Norway is not a country that regularly produces the fastest sprinters in the world. However, there was an exception in the case of Aham Okeke. He first tested positive in 1994, but he returned to the track and field scene.

The Nigerian native finally gave up in 2006 when he admitted that a doctor had injected him with testosterone to speed up treatment for a muscle injury before the World Championships in Gothenburg. “It was just a desperate attempt to reach the championships,” Okeke later admitted at a press conference.

Merlene Ottey

It was the first woman to win an Olympic medal for Jamaica. She won bronze in the 100 meters at the Moscow Games in 1980. She accumulated fourteen gold medals at the World Championships and another eight Olympic medals in the years that followed.

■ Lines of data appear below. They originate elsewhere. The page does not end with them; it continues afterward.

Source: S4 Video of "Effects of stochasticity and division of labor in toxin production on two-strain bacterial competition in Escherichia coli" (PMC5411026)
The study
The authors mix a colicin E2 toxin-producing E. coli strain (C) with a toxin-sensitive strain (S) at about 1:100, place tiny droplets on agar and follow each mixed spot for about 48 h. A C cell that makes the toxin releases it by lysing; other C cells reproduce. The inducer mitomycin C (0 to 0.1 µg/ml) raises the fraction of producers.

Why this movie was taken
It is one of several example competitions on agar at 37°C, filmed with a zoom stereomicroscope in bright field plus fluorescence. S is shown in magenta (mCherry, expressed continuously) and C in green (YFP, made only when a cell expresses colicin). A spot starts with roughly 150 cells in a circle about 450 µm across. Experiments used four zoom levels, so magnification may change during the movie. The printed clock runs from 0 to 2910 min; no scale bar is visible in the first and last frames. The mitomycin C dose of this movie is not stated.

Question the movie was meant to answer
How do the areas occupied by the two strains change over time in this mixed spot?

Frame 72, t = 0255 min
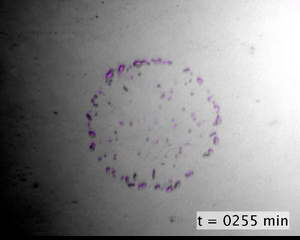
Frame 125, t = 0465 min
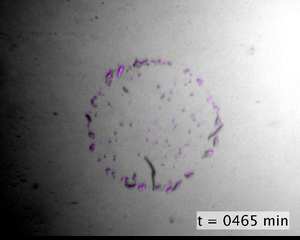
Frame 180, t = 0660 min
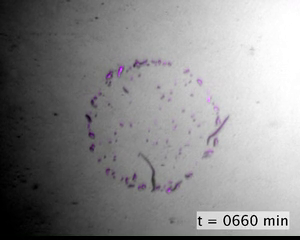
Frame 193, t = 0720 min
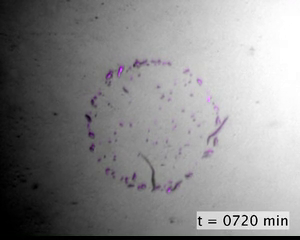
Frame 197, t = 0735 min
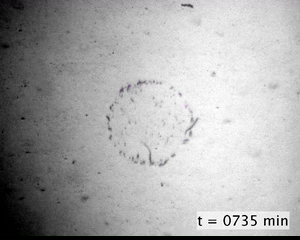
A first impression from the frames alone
The longest late-growing rod has little mCherry and could be a silent C founder rather than an escaping S cell. Seen: while most founders are arrested, this rod grows from about 35 to 150 µm and stays mostly grey, whereas the rod crossing the rim elsewhere and nearby clumps carry mCherry. C is immune and lacks mCherry, and makes YFP only when expressing colicin, so a non-expressing C founder would look like this and would be expected to grow among poisoned S. Its later failure could then be SOS-driven lysis or mitomycin C damage in C. This would change the account from 'C lost very early' to 'C tried to grow and failed'. Against it: no YFP appears, and weak mCherry could be dilution or poor detection.

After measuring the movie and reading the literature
The grey rod began as a magenta dot
One long grey rod grew from a dot that already carried the sensitive strain's red label, so it is most likely a sensitive cell whose label did not keep pace with its growth rather than a hidden toxin producer, although its strain was never tested directly.

The question was whether the long grey rod is a toxin producer (C) that was not switched on, rather than a sensitive (S) cell that outlasted the toxin. No direct test of strain exists here: C has no constitutive marker and the raw channels are not available. What follows concerns one rod.

The description holds. The rod grows from about 38 µm at frame 72 to about 125-145 µm; its mass peaks at 9826 at frame 162 and drops to 5333 by frame 194. Its mCherry per mass is the lowest of 17 objects at frame 132 and of 19 at frame 166 (0.12, median 0.60; rim rod 0.41-0.46). No YFP appears in 27 of 27 sampled frames; the same measure finds the C clone in S3.

The silent-C reading fails at the start of the rod's life. The rod traces back to an isolated dot that is magenta at 8 of 8 early time points, in the 78th-94th percentile of founders. A lone C cell has no mCherry. The two cells circled as C in S2F Fig, which shows this spot, have almost none, and the rod's founder is not circled. The dot is also no heavier than the circled central C dot, so nothing suggests a pair.

Grey rods occur elsewhere. In S1, at the same dose, 2 of 33 objects at frame 94 are rods just as grey. S1 ends with no visible non-magenta sector, and the legend says its C cells died; by inference these rods are S, but both were overrun by neighbours, so their own colour never proved it.

The cause is untested. mCherry matures in about 70 min in this S strain and the rod first doubled in about 60 min, so dilution is expected. But mCherry did not recover during 210 min of slower growth (745 to 666), and S3 microcolonies grew without all turning grey (median 0.33 of 40). Lower synthesis in a damaged cell must be added. Filamentous sensitive cells near colicin E2 producers are already described.

The fading is real, but the one other fading clump lies beside a circled C and faded earlier, so it does not tell S from C lysis.

A doublet stays open at about 8%: close cells are not resolved, and the colour stays at the founder spot. It needs a third C in about 150 cells at that place.

Conclusion: a real grey rod, probably S (about 90% in all; about 78% with a diluted label). It gives no reason to change the account that C was lost early. Since 26-36% of founders show almost no mCherry in this movie, missing red alone is weak evidence for C here.

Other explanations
1. S cell with stopped, lost or low mCherry expression (pBAD plasmid): about 12%. For: no recovery in the slow phase; 26-36% of founders show almost no mCherry. Against: this founder is coloured.
2. Unresolved doublet, an mCherry+ S cell beside a silent C cell that made the rod: about 8%. For: colour stays at the founder spot; no recovery; close cells are not resolved. Against: founder mass no larger than a single circled C dot; mCherry falls together with mass when the rod fades (666 to 304; coarse); no YFP; needs a third C in about 150 cells at 1:100.
3. Lone silent C founder, as first proposed: about 1%. Against: founder coloured in 8 of 8 time points and not circled by the authors; the two circled cells have 0.02-0.16 (matched to the movie by landmarks, within a few pixels).
4. Display or codec artefact alone: about 1%. The rim rod of similar width shows colour.
Late fading does not decide between S and C. The rod loses 46% of mass (9826 to 5333) while the rim rod stays near constant (10965 to 10483). One mCherry-bearing clump also lost about a third (3226 to 2036), but mostly earlier (frames 122-142) and it lies next to the circled lower C cell, so it is a weak control.

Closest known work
Nearest opened: PMC4161892 (passages): colicin E2 sensitive cells near producers show little growth and often turn filamentous or lyse in LB and M9-amino acids. Same toxin and response; differs in microfluidic habitat and labels, and does not report label loss. What is left as new is only this rod's low mCherry and its late fading, neither with a tested cause.
PMC5411026 (opened): same spot in S2F, rod visible but not discussed.
PMC3796512 (passages): mCherry matures in 70.3+/-11.7 min in the S strain; liquid culture, no rods.
PMC4353708 (keyword passages): heterogeneous E2 operon expression in C; nothing found on silent C rods.
PMC7372221 (not opened, abstract opening only): two-colour reporter separating programmed suicide from killing by a rival's toxin.

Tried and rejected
MCherry profile along the rod as proof of a doublet: rejected, chroma values are unchanged over frames 158-166 and nearly so to 170 while the bright field changes. Absence of mCherry as a test for C: rejected, 26-36% of founders have almost none. Faint blue chroma beside the rod as YFP: rejected, codec-noise size. Maturation delay as the whole explanation: rejected, no recovery in the slow phase. The U-shaped clump as a clean S lysis control: downgraded, wrong time and beside a circled C. The lower circled-C site keeps an object that grows (620 to 1467) and gains mCherry late, so it may be two cells; the central circled site fades to near nothing by frame 50. YFP in S1 was not measured: that run returned no output and only its mass table was repeated; no green is visible in S1 by eye.

She tested positive for the steroid nandrolone in 1999 and was excluded from the 1999 championships in Seville. Soon after, following a review of a urine sample that did not contain an above-limit concentration of the steroid, she was reprieved. It was later revealed that the test was conducted using the wrong method, so Ottey should not have passed.

The Jamaican sprinter was accused of doping several times after 2000, but she still has a collection of all the medals she won during her long career sitting in a display case at home.